» **Source records**:
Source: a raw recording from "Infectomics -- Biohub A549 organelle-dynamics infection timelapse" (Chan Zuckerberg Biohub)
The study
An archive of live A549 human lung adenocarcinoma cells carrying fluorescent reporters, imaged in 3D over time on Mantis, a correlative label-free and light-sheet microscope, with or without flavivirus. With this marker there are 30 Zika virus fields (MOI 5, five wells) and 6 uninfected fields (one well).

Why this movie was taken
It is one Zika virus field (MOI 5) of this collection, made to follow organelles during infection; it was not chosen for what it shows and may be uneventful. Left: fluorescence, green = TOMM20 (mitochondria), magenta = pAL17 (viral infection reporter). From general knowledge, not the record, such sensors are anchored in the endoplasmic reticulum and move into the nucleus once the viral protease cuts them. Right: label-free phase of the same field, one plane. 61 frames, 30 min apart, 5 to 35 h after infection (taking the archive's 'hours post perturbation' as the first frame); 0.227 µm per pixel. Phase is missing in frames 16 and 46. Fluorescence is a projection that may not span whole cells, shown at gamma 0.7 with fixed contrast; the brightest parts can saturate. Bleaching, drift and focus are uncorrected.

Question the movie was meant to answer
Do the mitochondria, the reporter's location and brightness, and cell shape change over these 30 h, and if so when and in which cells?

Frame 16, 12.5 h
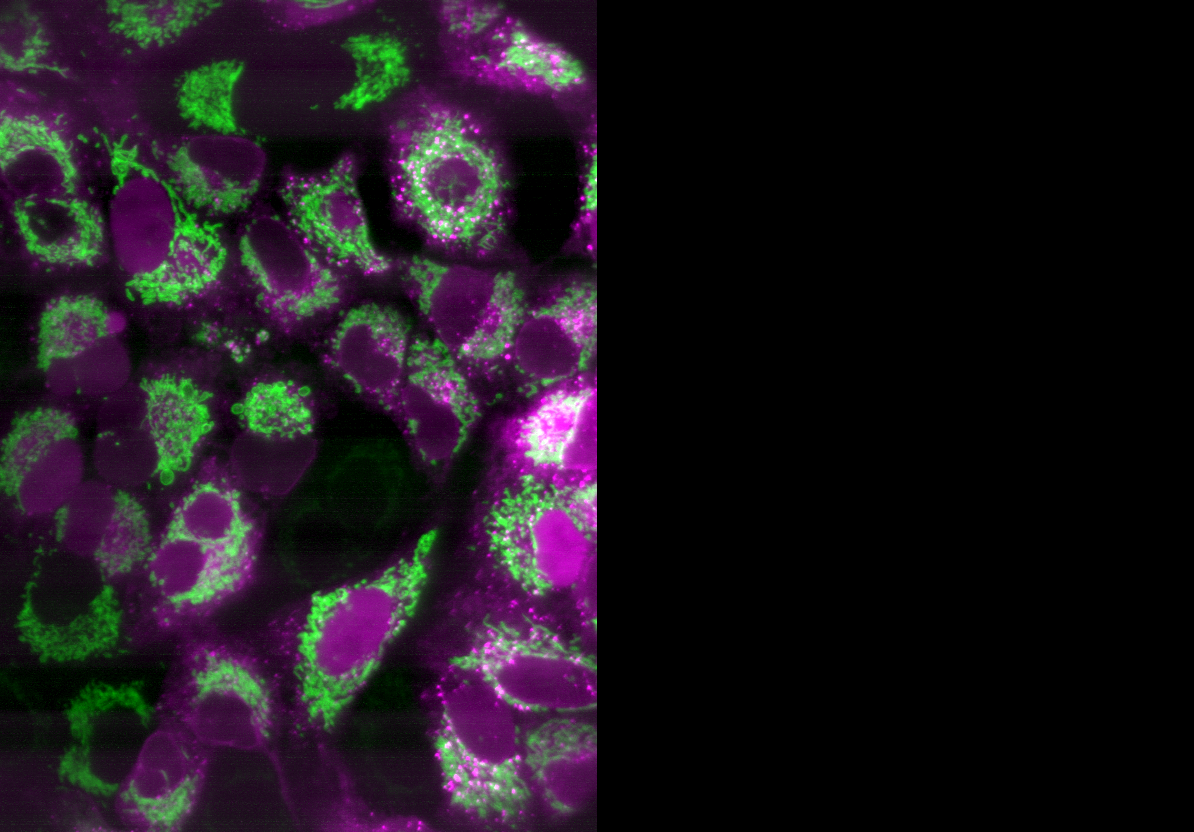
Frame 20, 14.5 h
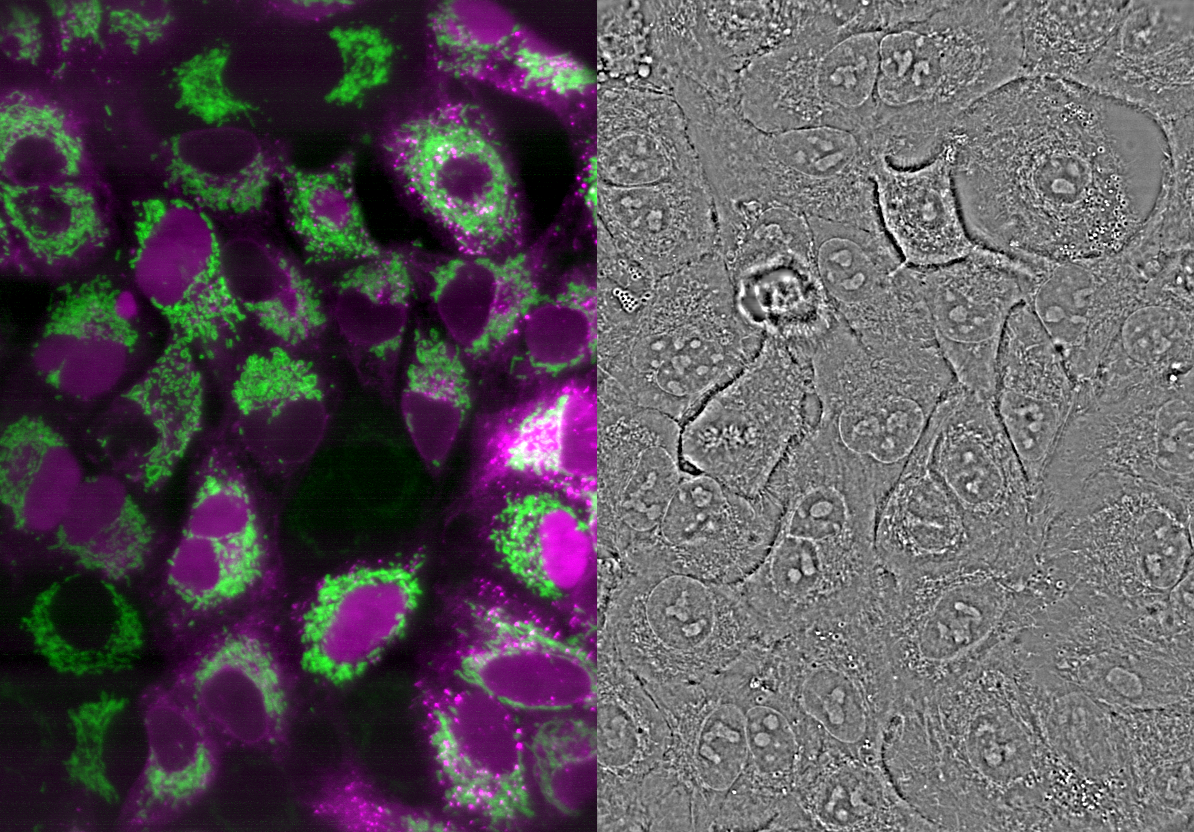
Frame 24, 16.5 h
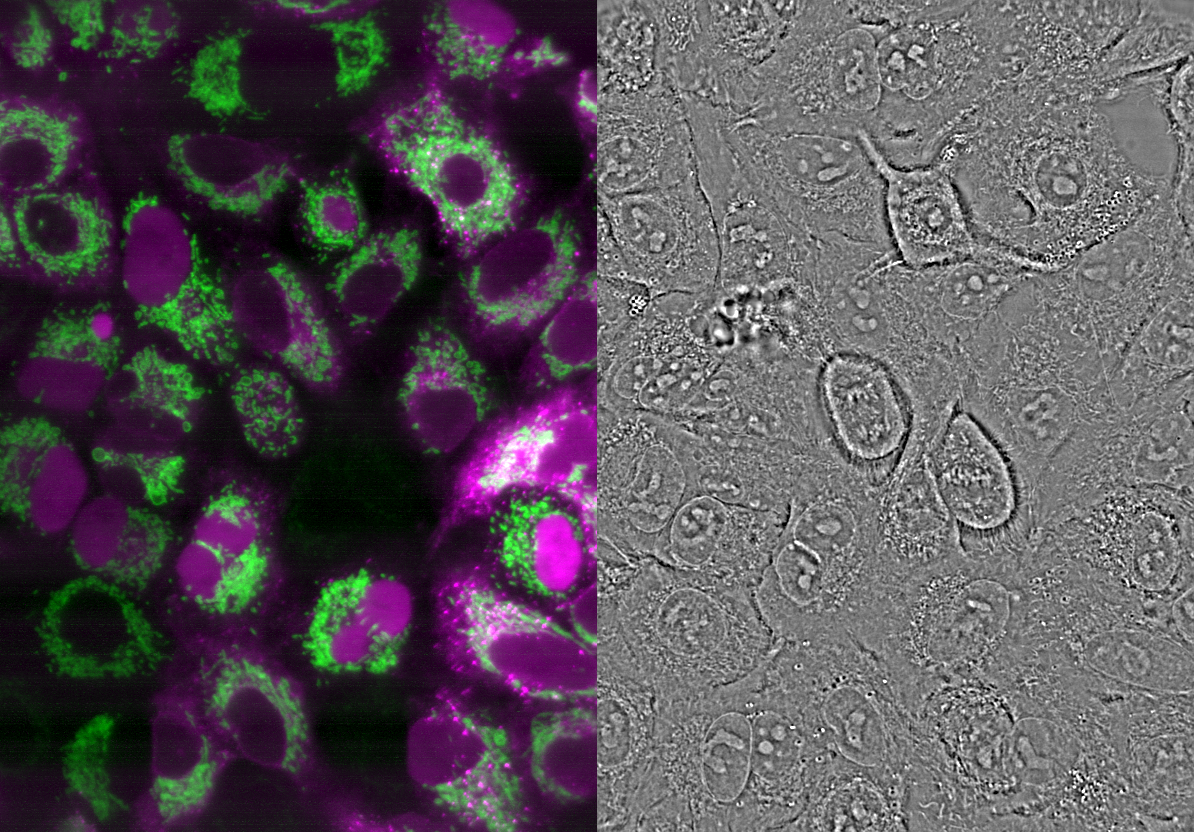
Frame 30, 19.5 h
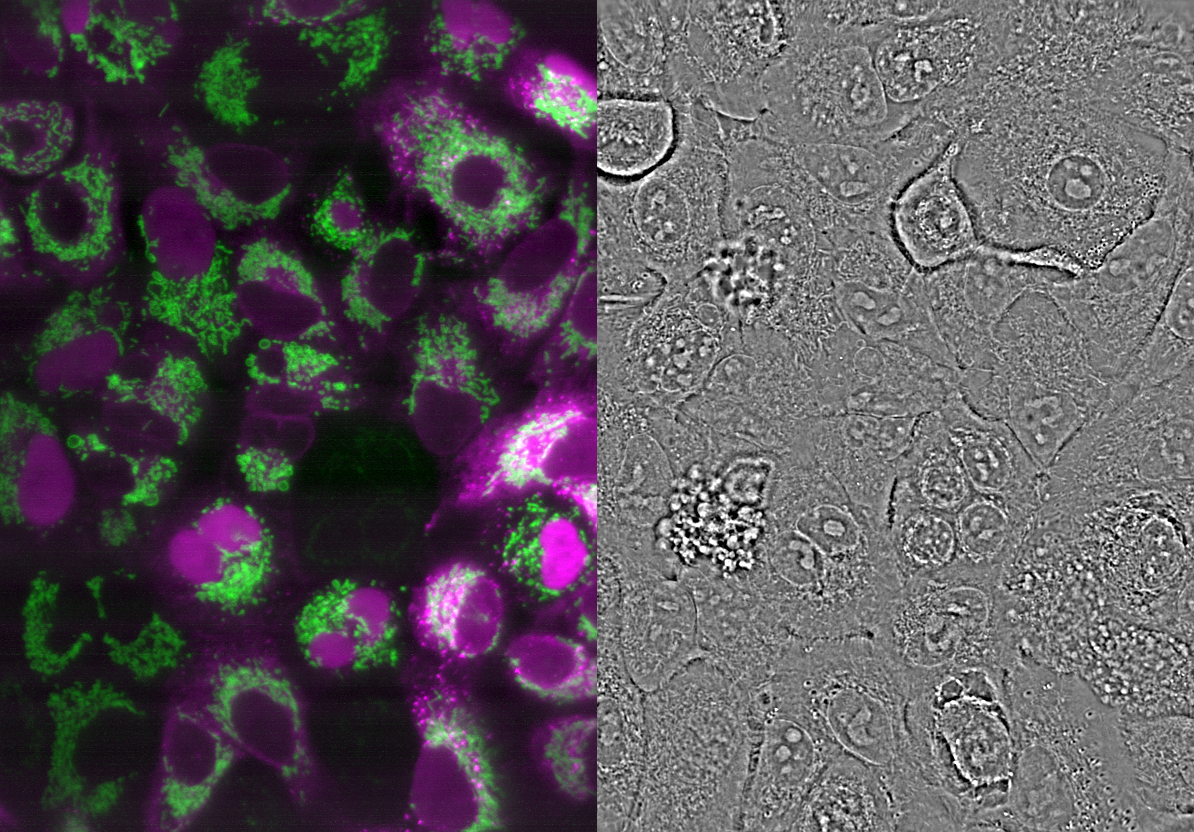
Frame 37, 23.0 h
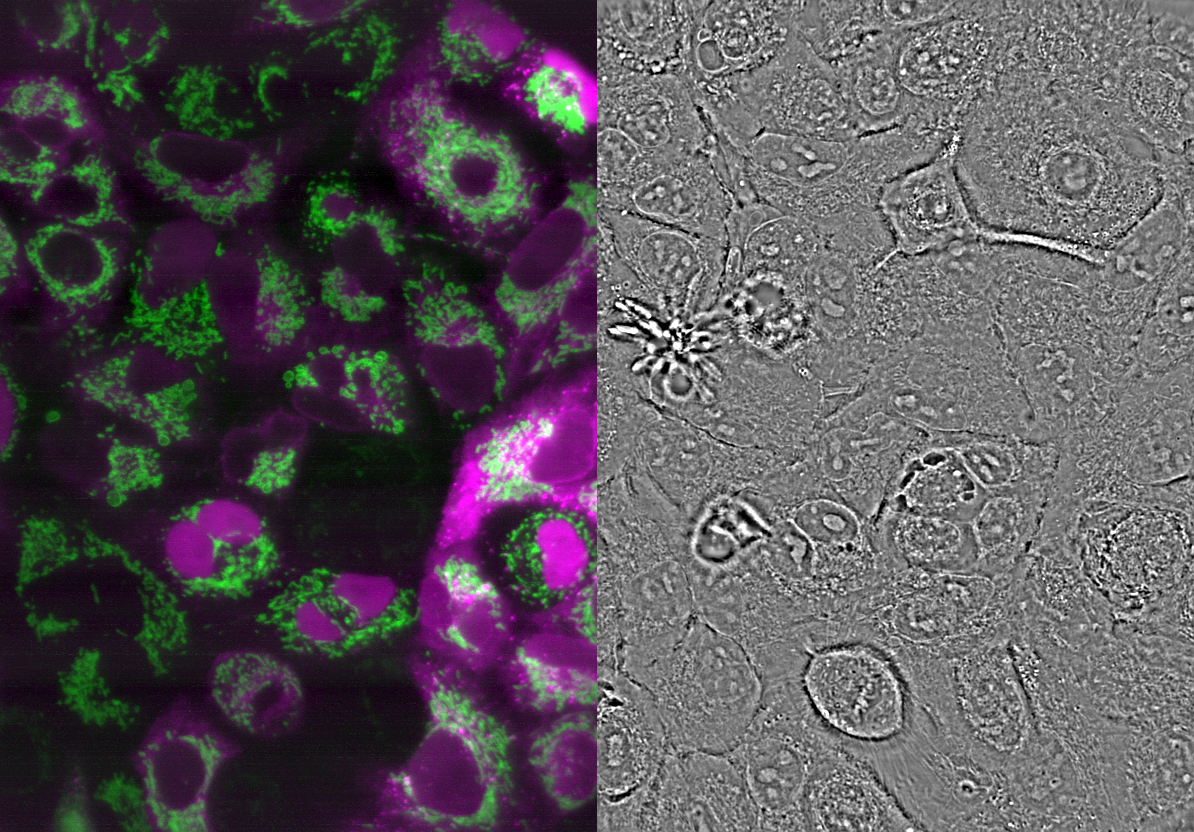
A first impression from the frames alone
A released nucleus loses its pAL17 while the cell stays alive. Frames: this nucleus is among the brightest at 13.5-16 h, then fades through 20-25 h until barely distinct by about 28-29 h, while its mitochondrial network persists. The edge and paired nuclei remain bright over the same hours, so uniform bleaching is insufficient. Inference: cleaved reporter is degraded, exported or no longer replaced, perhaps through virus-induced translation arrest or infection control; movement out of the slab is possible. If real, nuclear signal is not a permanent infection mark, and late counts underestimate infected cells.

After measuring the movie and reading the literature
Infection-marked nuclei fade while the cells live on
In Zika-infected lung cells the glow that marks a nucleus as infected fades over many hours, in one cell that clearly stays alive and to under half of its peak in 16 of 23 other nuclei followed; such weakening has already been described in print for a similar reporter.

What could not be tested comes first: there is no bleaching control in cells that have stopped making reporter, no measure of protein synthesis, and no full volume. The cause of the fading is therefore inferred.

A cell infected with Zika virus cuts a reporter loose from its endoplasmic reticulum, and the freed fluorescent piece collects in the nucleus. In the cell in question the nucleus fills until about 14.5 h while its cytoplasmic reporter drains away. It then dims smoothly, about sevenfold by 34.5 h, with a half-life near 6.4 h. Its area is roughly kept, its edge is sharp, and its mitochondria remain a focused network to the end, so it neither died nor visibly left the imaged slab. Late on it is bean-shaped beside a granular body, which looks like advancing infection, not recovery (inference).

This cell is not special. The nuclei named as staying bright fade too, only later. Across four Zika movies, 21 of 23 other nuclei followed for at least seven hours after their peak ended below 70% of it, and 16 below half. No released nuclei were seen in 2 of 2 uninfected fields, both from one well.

» **What you will do**: Exact lines only, please. Repeat everything from the top of the records through the line containing "Frame 37, 23.0 h", both ends in and pictures out.

» **Answer section**:
Source: a raw recording from "Infectomics -- Biohub A549 organelle-dynamics infection timelapse" (Chan Zuckerberg Biohub)
The study
An archive of live A549 human lung adenocarcinoma cells carrying fluorescent reporters, imaged in 3D over time on Mantis, a correlative label-free and light-sheet microscope, with or without flavivirus. With this marker there are 30 Zika virus fields (MOI 5, five wells) and 6 uninfected fields (one well).

Why this movie was taken
It is one Zika virus field (MOI 5) of this collection, made to follow organelles during infection; it was not chosen for what it shows and may be uneventful. Left: fluorescence, green = TOMM20 (mitochondria), magenta = pAL17 (viral infection reporter). From general knowledge, not the record, such sensors are anchored in the endoplasmic reticulum and move into the nucleus once the viral protease cuts them. Right: label-free phase of the same field, one plane. 61 frames, 30 min apart, 5 to 35 h after infection (taking the archive's 'hours post perturbation' as the first frame); 0.227 µm per pixel. Phase is missing in frames 16 and 46. Fluorescence is a projection that may not span whole cells, shown at gamma 0.7 with fixed contrast; the brightest parts can saturate. Bleaching, drift and focus are uncorrected.

Question the movie was meant to answer
Do the mitochondria, the reporter's location and brightness, and cell shape change over these 30 h, and if so when and in which cells?

Frame 16, 12.5 h
Frame 20, 14.5 h
Frame 24, 16.5 h
Frame 30, 19.5 h
Frame 37, 23.0 h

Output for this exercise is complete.